The Chattanooga News-Free Press reported in a business page blurb in 1951 that the apartment "tower" would include 36 apartment units.
Newspaper ads billed the apartments as "all-electric" units at a time when electric home heating was just gaining popularity in Chattanooga. Between 1945 and 1953, the number of homes heating with electricity in Chattanooga jumped from 75 to more than 15,000, according to news reports.
ChattanoogaHistory.com
Launched by history enthusiast Sam Hall in 2014, ChattanoogaHistory.com is maintained to present historical images in the highest resolution available.
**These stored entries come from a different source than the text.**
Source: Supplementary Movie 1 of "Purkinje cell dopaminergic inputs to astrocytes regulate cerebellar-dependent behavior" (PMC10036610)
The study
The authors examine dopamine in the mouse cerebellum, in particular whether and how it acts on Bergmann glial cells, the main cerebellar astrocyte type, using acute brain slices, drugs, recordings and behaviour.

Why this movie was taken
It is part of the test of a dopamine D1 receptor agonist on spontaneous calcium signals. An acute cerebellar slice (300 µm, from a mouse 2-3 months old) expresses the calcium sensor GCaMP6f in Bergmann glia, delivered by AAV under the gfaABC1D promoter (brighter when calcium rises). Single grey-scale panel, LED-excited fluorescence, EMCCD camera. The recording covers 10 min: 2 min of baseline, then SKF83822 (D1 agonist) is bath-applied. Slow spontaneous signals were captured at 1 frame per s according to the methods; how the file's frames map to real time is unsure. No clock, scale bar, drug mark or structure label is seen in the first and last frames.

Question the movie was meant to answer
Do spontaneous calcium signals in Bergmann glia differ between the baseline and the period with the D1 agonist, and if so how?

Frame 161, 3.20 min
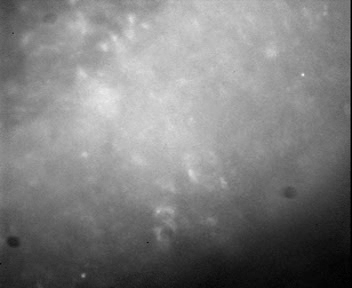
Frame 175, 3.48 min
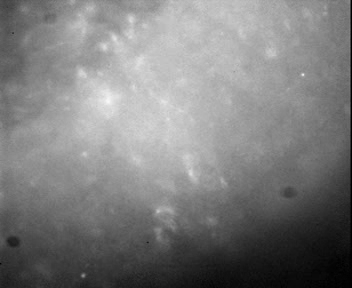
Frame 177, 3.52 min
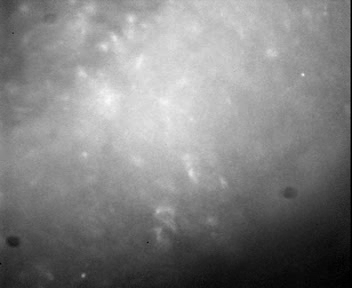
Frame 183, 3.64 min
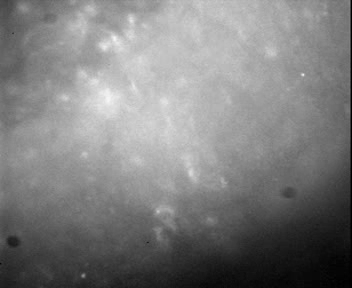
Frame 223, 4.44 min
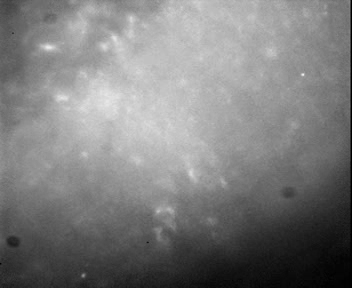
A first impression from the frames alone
A single collective calcium burst across about a third of the field, about 1.5 min after nominal agonist onset. Seen: diffuse GCaMP6f signal climbs about 6% within about 2 s (3.50-3.54 min), then returns to its starting level by 3.64 min; no travelling front is resolved, while the curved structure and sparse margin barely change. Every other event is local, and nothing comparable occurs in the rest of the 10 min. Known: Bergmann glia in living mice can show purinergic radially spreading bursts. Inference: a rapid shared drive (ATP, glutamate or noradrenaline release, or gap-junction coupling) recruited many fine processes, perhaps favoured by D1/cAMP priming as the drug washed in. One event after a 2 min baseline cannot establish drug dependence.

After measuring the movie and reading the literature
One brief, wide calcium flash in cerebellar glia
In one of two recordings of mouse cerebellum slices, a patch of support cells roughly 0.2 mm across brightened almost all at once, a single time, and faded within a few frames; its trigger is unknown and nothing shows that the dopamine-like drug caused it.

Bergmann glia in this slice mostly show small, local calcium events. Once, at frames 176-182, a large patch brightened together: 1 event, in 1 of the 2 movies the paper provides. The tests that would reveal its cause (vehicle, blockers, faster imaging, a calcium-insensitive channel) cannot be run on these files, so the cause and any link to the drug stay untested.

What is seen is firm. The core rose about 11% in movie grey levels, mostly within two frames, and faded with a constant of 2.15 frames. At half maximum it covers a tenth of the field, about 200 µm across. Half of the bright blocks exceed 2%, at most 18% at any other time after the bleach. The image did not move and frames were not duplicated or saturated. Fixed features outside the core rose only 1-4%, like the halo around them; they argue against a uniform light jump but cannot exclude a local illumination change.

Timing is close to common: 115 of 166 blocks peak at frame 177 and 36 at 178, and centre and rim differ by about 0.1 frame. Against strict synchrony, block scatter exceeds noise and a second component holds 11% of the variance. A brief shared input fits best, but a smaller or deeper source blurred by scattered light, or a front faster than the frame rate, is not excluded. The first reader's transmitter candidates and D1 priming are possible, not shown.

The drug link is weak. A random event falls in the agonist period four times in five. Movie 2, with a store-release blocker, shows none, though a quarter-size copy inserted there is detected; it is one different slice. Supplementary Fig. 5d may show a shared peak with a D2 agonist (by eye).

The passages, Fig. 3 and Supplementary Fig. 5 that I viewed do not report the burst. Supplementary Fig. 5c shows this field, but its trace matches later frames 361-430 (r = 0.97, next best 0.80). That match exposes a time conflict: 0.31 s per frame by the printed bar, 1.2 s if the file spans 10 min. Durations in seconds should not be trusted.

The nearest known result I opened is a review of purinergic bursts in vivo, possibly due to injury. What remains new is one brief, front-less example in a slice. The primary wave and parallel-fibre papers could not be opened. I class it as a single case of a known kind, of modest interest.

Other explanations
1) Lamp, gain, focus or motion artefact: motion, focus and duplicates excluded. A uniform lamp jump cannot give 11% in the core and 2% outside; a local change in the illumination profile is not formally excluded, because no calcium-insensitive marker lies in the core. About 6%. 2) One smaller or deeper glial source blurred by scatter: explains the smooth profile and common time course; event texture is unrelated to resting texture (r = -0.12). Against: event texture repeats between frames 177 and 178 (r = 0.68, pre-event pairs 0.21-0.52), so some structure is in focus. About 22%. 3) Known purinergic expanding burst, possibly from slice damage (reviews): no front seen, but one faster than the frame interval would be missed. About 25%. 4) D1 agonist caused or primed it: one event about 76 frames after 20% of the file; chance alone puts it in the agonist period with probability 0.8. Not testable. 5) GCaMP leak into neurons: promoter is astrocytic and the paper reports S100β overlap; untested for this slice, about 5%.

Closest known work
Nearest opened: PMC8215280, a review: Bergmann glia 'bursts' are spontaneous, radially spreading, purinergic, and possibly caused by trauma-released ATP. Same: spontaneous, collective, bounded. Left as new: only that this one is in an adult slice, brief, and without a resolved front; n = 1. PMC4488625 (opened), review: transglial waves need ATP and stores; parallel-fibre bursts in vitro evoke AMPA, mGluR and P2Y calcium rises. Same: shared drive is known when evoked. Differs: not spontaneous. PMC8706707 (opened): zebrafish cerebellar radial glia waves, blocked with gap-junction block; other species and age. PMC8304447 (opened): P5-7 mouse slices, few active glia, single-cell events of about 10 s; no collective event in the passages read. PMC5299530 (abstract only): dopamine-evoked calcium changes in hippocampal astroglia. PMC2651231 (expanding waves) and PMC6673913 (evoked by parallel fibres) could not be opened.

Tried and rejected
Uniform light jump, motion, focus, duplicates, saturation: rejected as the cause of the core. Travelling front: radial delay at most about 0.1 frame, with weaker signal at the rim; not a proof of simultaneity. Second burst in the movie: frame 296 is smaller and limited to the upper left. Step in general activity after the burst: mean fraction of active blocks 3.3% and 4.2% before, 3.7% just after, then 4.6% and 5.0% later, so no step, although a slow rise late in the file exists. Burst as the event in Supplementary Fig. 5c: rejected. Precursors: two spots, (167,103) and (140,60), brightened about 8-10 frames earlier and outlasted the burst; they could mean local ignition, but local events are common and no base rate was measured, so no claim.

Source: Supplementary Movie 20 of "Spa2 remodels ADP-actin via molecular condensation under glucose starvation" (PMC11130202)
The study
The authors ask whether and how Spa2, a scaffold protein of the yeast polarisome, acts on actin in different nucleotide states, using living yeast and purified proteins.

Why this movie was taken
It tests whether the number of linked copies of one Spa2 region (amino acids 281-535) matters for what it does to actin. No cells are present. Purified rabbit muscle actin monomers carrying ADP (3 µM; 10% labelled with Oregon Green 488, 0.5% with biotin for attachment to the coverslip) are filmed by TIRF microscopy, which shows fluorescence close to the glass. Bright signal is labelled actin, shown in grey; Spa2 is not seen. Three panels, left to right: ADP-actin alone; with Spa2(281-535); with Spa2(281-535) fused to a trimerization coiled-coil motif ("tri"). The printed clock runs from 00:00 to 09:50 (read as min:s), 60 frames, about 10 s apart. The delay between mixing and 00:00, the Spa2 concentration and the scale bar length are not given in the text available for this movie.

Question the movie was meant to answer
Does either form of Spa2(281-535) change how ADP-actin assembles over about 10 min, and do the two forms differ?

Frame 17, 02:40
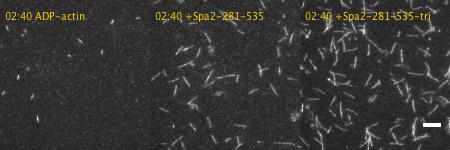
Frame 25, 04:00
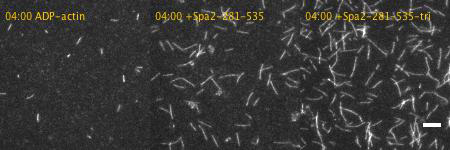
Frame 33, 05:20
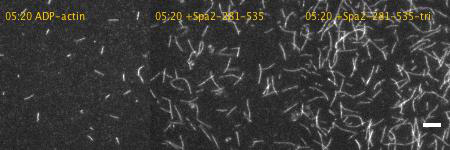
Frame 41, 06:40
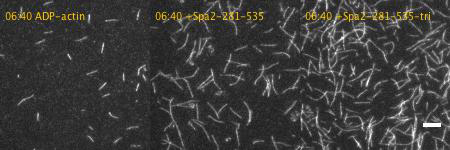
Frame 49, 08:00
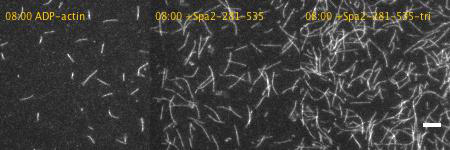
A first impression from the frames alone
Fans with a shared base arise at several sites, well before the brush at 07:20. Seen: near the lower edge, rods pile into a bright upright streak by about 01:40 to 02:30. By 03:20 to 04:10 it is a splayed group converging on a bright base. A second lower-edge group converges similarly, and the left-edge brush follows after 07:10. The early groups persist for minutes. Inference: repeated fans suggest a process rather than one chance landing. Trimeric Spa2 could gather filament ends, or one site could nucleate several filaments. Filament polarity is not visible, so an aster-like polar array cannot be claimed. Sticky surface spots remain possible.

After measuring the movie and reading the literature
Filament fans are not special to trimeric Spa2
Actin rods do gather into three lasting groups in one field with trimeric Spa2, only one of them a clear fan, but at equal crowding rods meet about as often without Spa2, so the groups need no special Spa2 activity; why the clearest fan formed is untested.

The tests that would settle cause, labelled Spa2 at the bases and two-colour polarity, cannot be run on this movie. What can be tested is whether such groups are special to the trimer. By count they are not, up to the density where controls exist.

Three groups are real in this one field, but only one is a clear fan. The right lower-edge site becomes a bright streak by frames 10-12, then a splayed near-parallel group, as dated. The left lower-edge site is a split bundle with legs both ways, cut by the image edge. The brush is the convincing fan; rods stand there by frames 40-44 and it fills out by 45-51.

I counted places where at least four arms meet, in equal windows at one pixel scale. At 1,100-1,400 px of filament the trimer had 3, untrimerized Spa2 7.7, and bare ADP-actin 4.5 and 8.0 in two movies. At 1,400-1,700 px the trimer had 8.5 and bare actin about 6. Randomly placed rods gave as many or more. The number of meetings follows crowding, and the trimer, as the paper reports, makes more filaments.

Some results go against this reading. Above 1,700 px the trimer had 18 hubs against 11 in the single bare window, and above 2,100 px, where the brush lies, there is no matched control. An earlier comparison with unequal areas showed bare Movie 21 much poorer than the trimer; matching area and scale largely removed that gap, below 1,700 px. The detector also undercounts the brush.

One event shows that Spa2 is not required. In bare ADP-actin in Movie 21, a star of about five arms appears within 90 s. Its new pieces are several micrometres long, far beyond growth at the plotted rate. This is one star, in 1 of 5 bare panels, two of which were too sparse ADP-actin and one sparse ATP-actin. Groups also form with untrimerized Spa2 in Movies 12 and 16.

How the groups here arose is inference. Streptavidin on the glass and 0.5% methylcellulose could capture or align rods; methylcellulose bundles actin alone at higher actin concentration, and a reviewer noted capture of short actins on coverslips. Long new pieces at the early sites suggest arrival, though swinging rods could mimic it.

Supp. Fig. 7d shows the same field, with lower-edge groups visible and unmarked. Figs 3 and 5 plot no convergence. A multi-filament Spa2 seed remains possible for the brush alone, at about 10%. Interest is low.

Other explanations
Oligomeric Spa2 crosslinks or holds rods: about 17%. For: trimer at 5 µM crosslinks; higher-order assemblies; hub excess in the densest frames. Against: 10 nM here; no excess at matched density below 1,700 px.
One Spa2 assembly nucleates several filaments at a shared base: about 10%. For: stronger nucleation (Supp. Fig. 7e); gradual brush growth; rods on bright dots in Movie 12, though with untrimerized Spa2. Against: over-long new pieces at early sites (swing caveat); b1 two-sided; counts as above. Not excluded for the brush.
Display or splice artefact: about 3%. Steady field; edge, scale bar and seam lie near the three sites.

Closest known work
Nearest opened: PMC11130202 (source): same samples and field; reports more nucleation at 10 nM and crosslinking at 5 µM, not fans. Left as new: only an unremarked arrangement that matched controls also show.
PMC2443286 (opened): methylcellulose above 0.2% bundles actin alone; same additive, but about 10 µM actin.
PMC2538570 (opened): Arp2/3 asters turned into stars by fascin; barbed ends outward on average, other proteins; polarity unknown here.
PMC4543927 (opened): lamellipodin oligomers bind filaments better and bundle near stoichiometric amounts; similar valency logic, no fans in the passages read.
PMC6838200 (abstract opening only): Spa2/Aip5 condensation.

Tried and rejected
First detector missed visible fans (crash). Second recovers b1, b2, the bare star and the Movie 12 hub at 4 arms, brush only 3; in a check the windows holding the bare star scored 3-4. A check compared unequal areas, scales and thresholds across movies; its raw trimer against untrimerized pairs at matched length were 2/6, 2/3, 3/8, 8/8. Replaced by the equal-area test. A check timed out after one simulated frame; simulations repeated in a check. Simulated rods cross freely at one mean length, so they overstate chance hubs if real rods exclude each other. Bare controls are older and longer-filamented. Frames of one field are not replicates. Movie 12's scale was not matched (no bar detected). The deciding tests, labelled Spa2 at bases and two-colour polarity, cannot be run.

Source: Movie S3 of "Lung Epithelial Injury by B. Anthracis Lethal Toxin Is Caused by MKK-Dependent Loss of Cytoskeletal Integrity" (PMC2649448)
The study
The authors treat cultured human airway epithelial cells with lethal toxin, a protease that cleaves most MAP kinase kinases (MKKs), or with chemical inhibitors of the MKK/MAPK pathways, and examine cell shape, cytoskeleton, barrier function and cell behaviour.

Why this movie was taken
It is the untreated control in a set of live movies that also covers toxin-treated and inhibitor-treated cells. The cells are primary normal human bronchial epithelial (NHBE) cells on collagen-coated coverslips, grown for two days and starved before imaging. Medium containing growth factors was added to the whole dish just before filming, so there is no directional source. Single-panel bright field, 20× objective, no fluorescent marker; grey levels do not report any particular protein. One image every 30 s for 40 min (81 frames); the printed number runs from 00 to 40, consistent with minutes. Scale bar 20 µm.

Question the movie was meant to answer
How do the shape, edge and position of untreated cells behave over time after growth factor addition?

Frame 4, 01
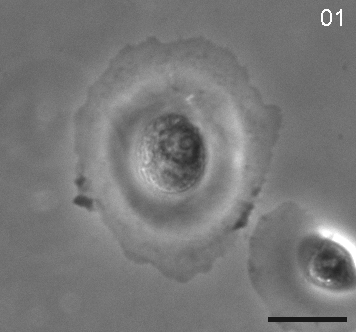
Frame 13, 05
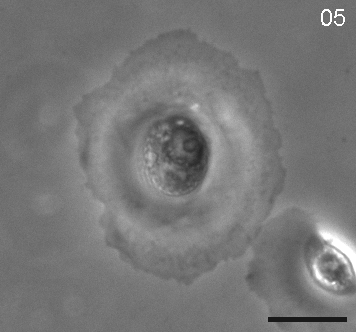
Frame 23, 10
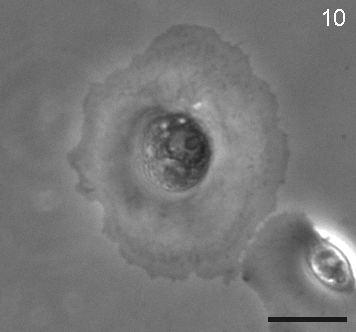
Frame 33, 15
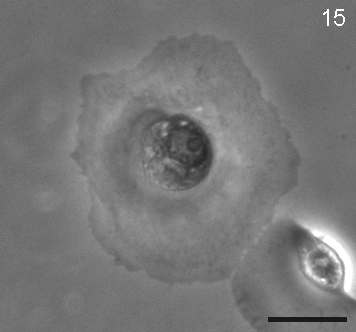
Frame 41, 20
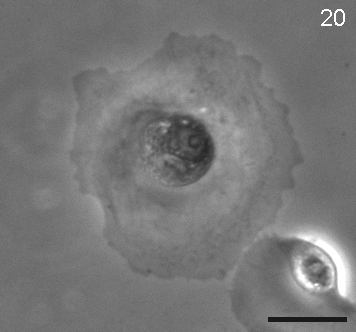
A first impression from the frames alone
Smooth lobes seem to start repeatedly high on one flank and travel down toward the contact. Seen: a lobe moves down this flank in frames 3-7. Similar rounded or stepped lobes appear high on the flank, or lower down soon after, around frames 17-19, 26-33, 35-37, 46-49 and 55-58, and sharp steps are present in frames 69-81. By eye the starts are roughly 5-7 min apart, but the sheets are sparsely sampled. Established: lateral actin waves occur in other spreading cells. Inference: one region may act as a slow pacemaker whose waves run away from the future rear and toward the contact, so directional wave traffic may precede polarity. The notes call only two of these events waves.

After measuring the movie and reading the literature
Edge waves reverse direction; no one-way pacemaker
Bulges do travel along the edge of this one untreated lung cell, but on the flank in question two of the four clearly directed ones ran toward the neighbouring cell and two ran away from it, so they are not a one-way stream from a fixed pacemaker.

The tests that would explain these waves could not be run: there is no actin or Rac marker, no faster sampling and no matched single and paired cells. Toxin-treated S4 was viewed but not traced. What follows is about movement only, in one cell.

After growth factor is added, this bronchial cell spreads as a disc, then loses its upper edge and becomes a crescent. The first reader proposed that lobes start high on the neighbour's flank and run down to the contact, as if from a slow pacemaker.

Travelling lobes are real. Stage motion was removed using two specks that moved together and the edge was traced every 30 s. Of seven fitted lobes, four have a clear direction: two run down (frames 1-11 and 51-58) and two run up, away from the contact (16-24 and 29-39). Registered frames show the upper front climbing in frames 32-37. The first reader listed parts of both upward lobes as examples of downward traffic.

Over the whole movie there is no bias (+0.16, P=0.54), while a synthetic downward wave scores +0.99. Fixed windows and an intensity-only measure repeat the reversals. The P values for single windows are uncorrected and post hoc. Starts span about 70 degrees.

Some measurements favour the first reader. The three unclear lobes also have downward signs, so five of seven run down by sign, and windows starting at frames 41-57 are all positive. The two upper bands share an autocorrelation peak at 5-5.5 min, although lower bands peak near 3-4 min. A downward preference late in the movie remains possible, but before the rear opened traffic was mostly upward.

In both other movies traced, S9 and S11, direction differs by place and time; these traces are weaker. Passages of the source paper describe leading edges and movement, not wave direction, and Figs 4 and 5 show single frames. Bulges travelling along the edge in different directions are established, as reviewed in PMC3914813, and keratocytes show travelling protrusion at 100-400 s periods (PMC3086868). What is left as new is the cell type and the order of reversals in one cell.

That order suggests rearward waves before the rear opens, then reversal. Only the right flank reversed at that time; the left stayed rearward until about frame 61, S11's traced left sector did not reverse and S9's upper sector changed in the opposite sense. I rate that rule at 6%. Testing it needs many isolated cells and a direction index aligned to rear opening.

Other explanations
1) Fixed pacemaker sending waves toward the contact and away from the future rear (as proposed): about 3%. For: 2 of 4 directed lobes, 5 of 7 by sign, the 5-5.5 min peak in upper bands. Against: whole-movie index +0.16, P=0.54; 2 of 4 directed lobes and windows 15-41 run the wrong way; scattered starts; other intervals lower down. Also, before the rear opens the traffic is mostly upward, so downward traffic does not precede polarity.
2) Stage drift or tracing artefact: about 3%. Against: two-speck registration, lobes visible in registered frames, intensity-only measure agrees in sign. Drift does distort raw by-eye reading.
3) Polarity state sets direction (toward the future rear, then reversed): about 6% as a real rule; a special form of the best explanation. For: frames about 13-40, right index negative and left positive. Against: left stays positive (+0.28 to +0.76) in windows starting at 37-57, so it does not reverse with the right; it turns negative only at 61. Left significance only in 27-41 and, reversed, 63-81; the left lobe's slope interval includes zero. S11's left sector has no reversal and S9's upper sector goes the opposite way, away from then toward the rear.
4) Contact triggers or reflects waves: about 5%. For: the frame 29-39 wave emerges beside the contact. Against: a left-flank lobe at the same time; isolated S9 also has travelling lobes. The test, paired against single cells, could not be run.

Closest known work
Nearest opened: PMC3914813 (passages), a modelling paper whose introduction reviews lateral waves around the circumference of many spreading cells (citing Doebereiner 2006) and random bulges that split and travel along the edge in different directions (citing Machacek and Danuser, "V-state"). Same: bidirectional travelling bulges. Differs: not NHBE cells. The two cited originals were not opened. What is left as new: only the cell type and the order of the reversals in one cell.
PMC3086868 (passages): keratocytes at high adhesion show travelling protrusion waves, leading edge oscillating with 100-400 s periods. Same: travelling protrusion, similar time scale. Differs: already-polarised crawling cells on tuned adhesion.
PMC3305346 (passages): Dictyostelium shape waves run front to back on alternating sides. Differs: fast amoeboid, already polarised.
PMC7380942 (abstract only): propagating Rho/Rac waves coordinating front and rear; a lead, not tested here.

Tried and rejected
A first contour trace fell onto the nucleus and was replaced. The rear sector after about frame 56 and the contact sector (about +25 to +75 deg) trace badly and were not used for direction. A first S9 trace failed on the bright halo; the retrace covers frames 1-40 and was checked by overlay in frame 15 only. S9 specks were lost after frame 42. S11 was registered on one bead, which may move, so only local direction was used. The bottom of the cell showed no bias (-0.04, P=0.94), nor did the whole left flank (+0.33, P=0.24). Not run: kymographs of S1, S4 and the seven unopened movies; marker and single-versus-paired tests.

If you have photo negatives, glass plate negatives or original nondigital prints taken in the Chattanooga area, contact Sam Hall for information on how they may qualify to be digitized and preserved at no charge.
Late in the 1950s, classified ads indicated that rent in the Ron-Mar building, which featured one and two-bedroom units, started at about $45 a month.
In 1959, Burke sold the tower to the Chattanooga Housing Authority for $155,000, according to a press report. The building was later demolished as part of an urban renewal project that lowered the crest of Cameron Hill.
In the 19th century and part of the 20th century, Cameron Hill was one of Chattanooga's most stylish neighborhoods, and its transformation in the 1950s was somewhat controversial. The hill was recontoured to make room for urban renewal and freeway construction.